Records excerpted from a collection:
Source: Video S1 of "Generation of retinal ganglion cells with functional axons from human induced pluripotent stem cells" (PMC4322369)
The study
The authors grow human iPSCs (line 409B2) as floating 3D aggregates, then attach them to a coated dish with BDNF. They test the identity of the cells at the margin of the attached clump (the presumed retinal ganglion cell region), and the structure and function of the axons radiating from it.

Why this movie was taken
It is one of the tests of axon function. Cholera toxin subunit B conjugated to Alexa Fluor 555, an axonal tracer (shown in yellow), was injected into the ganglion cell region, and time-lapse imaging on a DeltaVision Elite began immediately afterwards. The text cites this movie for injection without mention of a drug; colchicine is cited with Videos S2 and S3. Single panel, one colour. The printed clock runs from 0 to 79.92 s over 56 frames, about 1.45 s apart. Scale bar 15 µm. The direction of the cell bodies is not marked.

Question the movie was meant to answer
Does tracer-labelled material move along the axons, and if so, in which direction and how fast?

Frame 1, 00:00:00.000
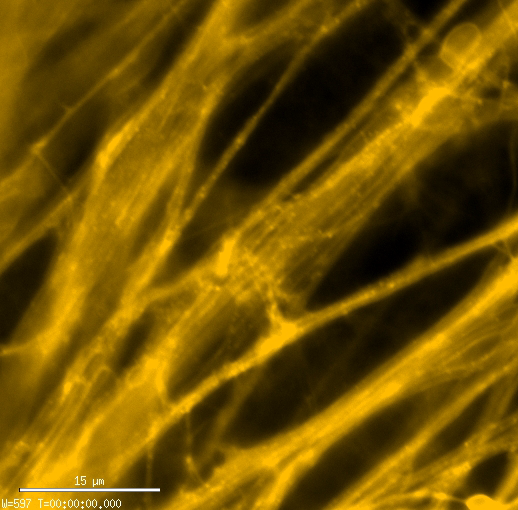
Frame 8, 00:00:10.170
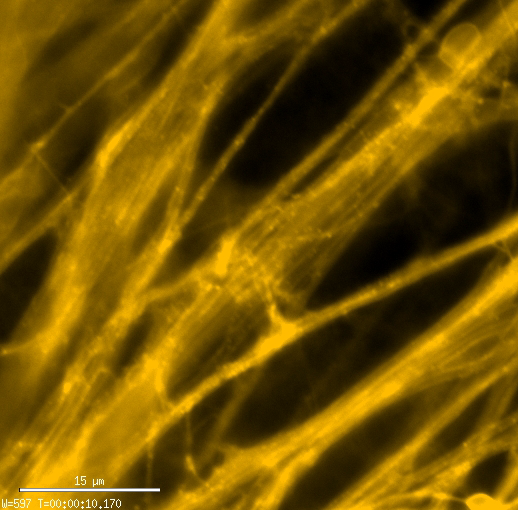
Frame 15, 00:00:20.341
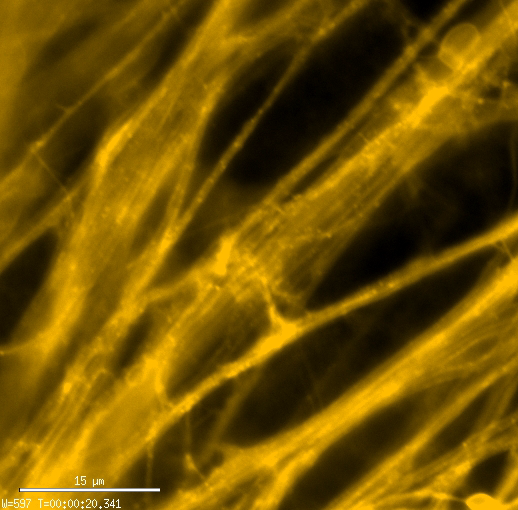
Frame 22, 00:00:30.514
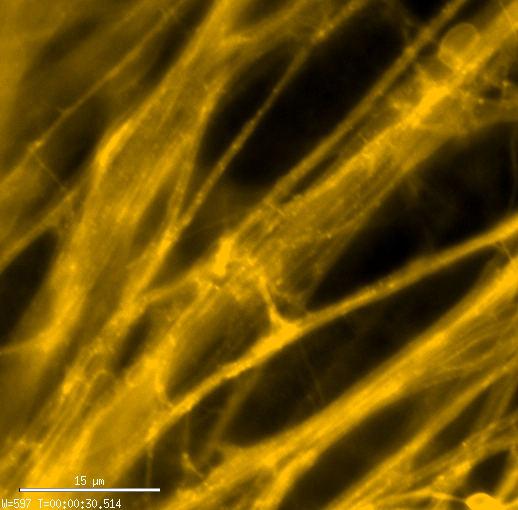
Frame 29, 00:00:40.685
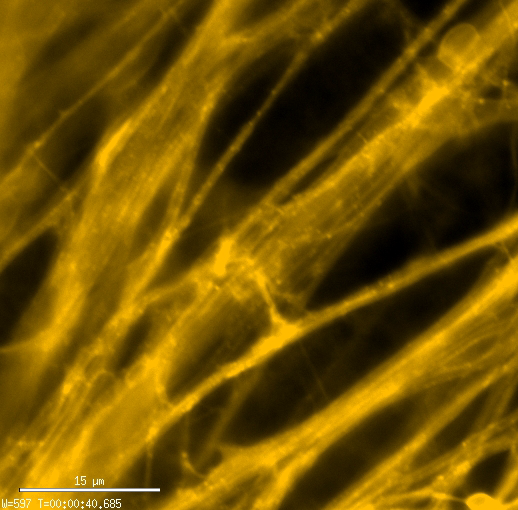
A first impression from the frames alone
A whole axon slides along its length at near-constant speed, carrying its beads and an attachment. Seen: the bead row advances in step toward the end beside the crossing patch, about 0.2 µm by 10 s, 0.8 by 41 s, 1.1 by 57 s and 1.5 by 77 s, with spacing kept, while field drift stays under 0.1 µm. The bright contact near the far end moves too. Established: kinesin or dynein cargo typically moves near 1 µm/s and carriers do not keep spacing. Inference: the axon translates as one body. Near-constant speed over 80 s fits poorly with a decaying elastic recoil from injection; steady pulling by an adhesion zipper, a contractile neighbour or towed growth fits better. A tracer assay could mistake such beads for very slow transport.

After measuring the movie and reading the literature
One thin axon creeps lengthwise with its beads
In a culture of human stem-cell-derived retinal neurons, one thin beaded nerve fibre out of nine measured shifts about 1.5 micrometres along its own length in 80 seconds with its beads moving together, though not perfectly rigidly, and neither the driver nor whether the inner core moves was tested.

Two tests that the claim needs could not be run: marking the inner core, and disturbing the presumed force. There is also no second untreated movie. What follows is therefore about motion of a membrane label.

The first reader saw a thin beaded fibre move along its own length with its beads. The motion is real. Of nine fibre paths measured, this one alone moves as a whole: 22 of 22 overlapping windows shift the same way, with a median of 1.53 µm in 80 s, and 20 reach 1.2 µm; no well-matched window in the other eight paths does. The same method returns zero for a synthetic still fibre and 1.61 µm for a rigid one moving at 20 nm/s. Lateral motion is at most 0.2 µm, width is steady, the adjacent central bundle is still, and patch shifts elsewhere reach only 0.2 µm. The speed is nearly constant, about 20 nm/s.

"As one body" needs narrowing. The contact and two beads keep their distance within about 2% over 15 and 22 µm. Locally, though, displacement ranges from 0.82 to 1.85 µm, wider than a rigid fibre gives, and the middle lags by 0.3 to 0.4 µm at 41 s. One weak bead lags its neighbour by 0.6 µm. Overlapping still structures may explain part of this. Upstream of the contact a bead moves 2.7 µm and closes up on it, and past the lower junction there is little motion. So a segment creeps; the whole axon is not shown to.

The proposed steady pull is untested, and the shortening behind the contact speaks against it as a full account. Relaxation after injection remains possible, because 80 s cannot exclude a decay over minutes. Zippering has the right speed but no advancing vertex is seen. Slow flow of label or cargo within a fixed shaft remains a real rival, since other fibres carry single creeping beads.

It does not repeat clearly: in Video S2, cited for colchicine, five of six beads on one fibre creep and one does not, near the pixel limit, and Video S3 swings sideways.

The passages and figures opened do not mention shaft sliding; the text calls the motion in this movie slow and fast anterograde flow. Figs S8 and S9 were unavailable. Nearest in print are axon-shaft zippering and bulk translocation in growing axons at 13 to 18 µm/h. What is left is one instance of a known kind, and a practical caution: check bead spacing before calling slow beads transport.

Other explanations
1. Slow cargo or slow flow, including flow of surface label, inside a fixed axon (about 25%). For: one membrane label only; single slow beads in C, M and B among still neighbours; uneven local displacement and one lagging bead; the paper claims slow flow. Against: contact and beads keep spacing over 22 µm; 22 of 22 windows move the same way.
The next three are causes within the creep reading, as rough shares of it:
2. Relaxation after injection (about 35%). For: imaging started right after injection; small shifts of differing sign in other fibres. Against: no decay in 80 s, but a time constant of minutes would look linear.
3. Shaft zippering (about 20%). For: 1.2 µm/min lies in the published 0.3-2 µm/min, about 2/3 at constant speed. Against: those are vertex speeds; the lower gap deepens slightly rather than closing; no lateral motion.
4. Growth-coupled bulk translocation (about 10%). Against: about 70 µm/h versus 13-18 µm/h and 1-50 µm/h; no growth cone in view. The rest (about 35%), including contractile or upstream feeding, is unassigned.
5. Stage drift, focus or repeated frames (about 3%): not supported.

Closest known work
Nearest: PMC5478281 (passages opened): axon-shaft zippering and tension in mouse olfactory explants; same speed scale, often constant speed; explant pull stretches axon paths and tracer points on a bundle separate by 3 µm. Differs: vertices are the measured object; cell type.
PMC5544698 (opened): coherent bulk motion of microtubules and docked mitochondria in growing axons, 13-18 µm/h; fast cargo separated by crossing slower paths. Differs: growth-linked, core marked, slower.
PMC3823856 (opened): bound beads, branch points and docked mitochondria advance with the axon; slower, Drosophila.
PMC10999686 (passages opened): bundled rat cortical and DRG axon tracts contract and pull aggregates over days; different scale.
Left as new: only the instance, in a human iPSC-derived culture with a membrane tracer, at about 70 µm/h with no visible growth cone.

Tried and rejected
Patch flow map: large arrows in dark gaps and at the caption edge are false matches. Co-moving residual kymograph: no clear carrier, low contrast. Shear-sum speed spectrum: no clean fast peak, so there is no working positive control for fast cargo and absence of carriers in this fibre is not claimed. Start-to-end matching without tracking: wrong-bead matches; replaced by a check. A first version of that test returned nothing. Gap profile for vertex motion: disturbed by beads. S2 right fibre: jittering particles, bead identity unsafe.

Your objective >> The answer must be every line from the entries above that holds the string "ganglion".

Answer to this task >>
Source: Video S1 of "Generation of retinal ganglion cells with functional axons from human induced pluripotent stem cells" (PMC4322369)
The authors grow human iPSCs (line 409B2) as floating 3D aggregates, then attach them to a coated dish with BDNF. They test the identity of the cells at the margin of the attached clump (the presumed retinal ganglion cell region), and the structure and function of the axons radiating from it.
It is one of the tests of axon function. Cholera toxin subunit B conjugated to Alexa Fluor 555, an axonal tracer (shown in yellow), was injected into the ganglion cell region, and time-lapse imaging on a DeltaVision Elite began immediately afterwards. The text cites this movie for injection without mention of a drug; colchicine is cited with Videos S2 and S3. Single panel, one colour. The printed clock runs from 0 to 79.92 s over 56 frames, about 1.45 s apart. Scale bar 15 µm. The direction of the cell bodies is not marked.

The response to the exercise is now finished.